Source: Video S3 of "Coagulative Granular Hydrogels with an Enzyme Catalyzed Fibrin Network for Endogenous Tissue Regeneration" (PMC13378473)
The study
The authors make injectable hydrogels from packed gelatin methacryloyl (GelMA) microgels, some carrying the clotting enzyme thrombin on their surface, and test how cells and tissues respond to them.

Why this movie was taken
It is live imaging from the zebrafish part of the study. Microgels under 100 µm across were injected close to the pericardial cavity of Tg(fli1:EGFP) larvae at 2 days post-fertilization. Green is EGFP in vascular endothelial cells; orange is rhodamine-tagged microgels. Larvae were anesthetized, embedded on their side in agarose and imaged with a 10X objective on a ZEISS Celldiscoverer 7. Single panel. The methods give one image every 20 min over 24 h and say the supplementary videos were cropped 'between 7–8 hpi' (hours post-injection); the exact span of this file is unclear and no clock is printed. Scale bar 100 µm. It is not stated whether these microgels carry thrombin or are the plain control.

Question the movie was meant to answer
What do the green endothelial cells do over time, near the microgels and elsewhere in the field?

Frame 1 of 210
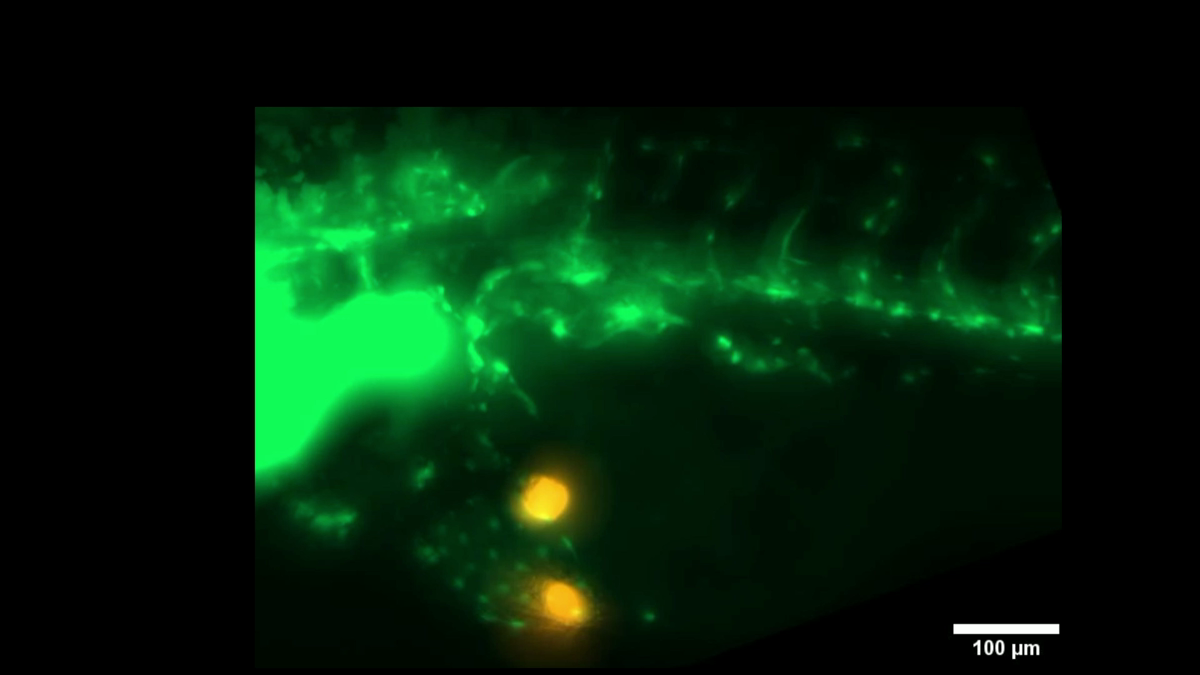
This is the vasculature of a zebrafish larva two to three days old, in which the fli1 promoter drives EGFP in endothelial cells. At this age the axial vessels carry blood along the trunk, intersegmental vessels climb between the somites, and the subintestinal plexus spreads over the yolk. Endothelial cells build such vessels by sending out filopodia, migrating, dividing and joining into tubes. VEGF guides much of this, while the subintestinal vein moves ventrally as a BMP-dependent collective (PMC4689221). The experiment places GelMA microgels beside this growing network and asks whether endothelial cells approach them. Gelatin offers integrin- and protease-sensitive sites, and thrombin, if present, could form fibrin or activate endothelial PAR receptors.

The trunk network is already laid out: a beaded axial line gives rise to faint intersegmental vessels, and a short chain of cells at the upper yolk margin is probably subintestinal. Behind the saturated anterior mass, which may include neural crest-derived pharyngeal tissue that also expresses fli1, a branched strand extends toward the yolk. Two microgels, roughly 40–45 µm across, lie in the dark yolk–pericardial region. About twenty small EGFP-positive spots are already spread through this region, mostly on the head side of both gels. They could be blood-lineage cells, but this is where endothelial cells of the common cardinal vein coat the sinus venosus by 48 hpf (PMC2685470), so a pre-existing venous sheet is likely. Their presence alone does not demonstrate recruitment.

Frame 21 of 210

──────

● **WHAT YOU WILL DO**
The records above should be repeated exactly, with no pictures in the copy.

● **ANSWER FOR THE TASK**
Source: Video S3 of "Coagulative Granular Hydrogels with an Enzyme Catalyzed Fibrin Network for Endogenous Tissue Regeneration" (PMC13378473)
The study
The authors make injectable hydrogels from packed gelatin methacryloyl (GelMA) microgels, some carrying the clotting enzyme thrombin on their surface, and test how cells and tissues respond to them.

Why this movie was taken
It is live imaging from the zebrafish part of the study. Microgels under 100 µm across were injected close to the pericardial cavity of Tg(fli1:EGFP) larvae at 2 days post-fertilization. Green is EGFP in vascular endothelial cells; orange is rhodamine-tagged microgels. Larvae were anesthetized, embedded on their side in agarose and imaged with a 10X objective on a ZEISS Celldiscoverer 7. Single panel. The methods give one image every 20 min over 24 h and say the supplementary videos were cropped 'between 7–8 hpi' (hours post-injection); the exact span of this file is unclear and no clock is printed. Scale bar 100 µm. It is not stated whether these microgels carry thrombin or are the plain control.

Question the movie was meant to answer
What do the green endothelial cells do over time, near the microgels and elsewhere in the field?

Frame 1 of 210
This is the vasculature of a zebrafish larva two to three days old, in which the fli1 promoter drives EGFP in endothelial cells. At this age the axial vessels carry blood along the trunk, intersegmental vessels climb between the somites, and the subintestinal plexus spreads over the yolk. Endothelial cells build such vessels by sending out filopodia, migrating, dividing and joining into tubes. VEGF guides much of this, while the subintestinal vein moves ventrally as a BMP-dependent collective (PMC4689221). The experiment places GelMA microgels beside this growing network and asks whether endothelial cells approach them. Gelatin offers integrin- and protease-sensitive sites, and thrombin, if present, could form fibrin or activate endothelial PAR receptors.

The trunk network is already laid out: a beaded axial line gives rise to faint intersegmental vessels, and a short chain of cells at the upper yolk margin is probably subintestinal. Behind the saturated anterior mass, which may include neural crest-derived pharyngeal tissue that also expresses fli1, a branched strand extends toward the yolk. Two microgels, roughly 40–45 µm across, lie in the dark yolk–pericardial region. About twenty small EGFP-positive spots are already spread through this region, mostly on the head side of both gels. They could be blood-lineage cells, but this is where endothelial cells of the common cardinal vein coat the sinus venosus by 48 hpf (PMC2685470), so a pre-existing venous sheet is likely. Their presence alone does not demonstrate recruitment.

Frame 21 of 210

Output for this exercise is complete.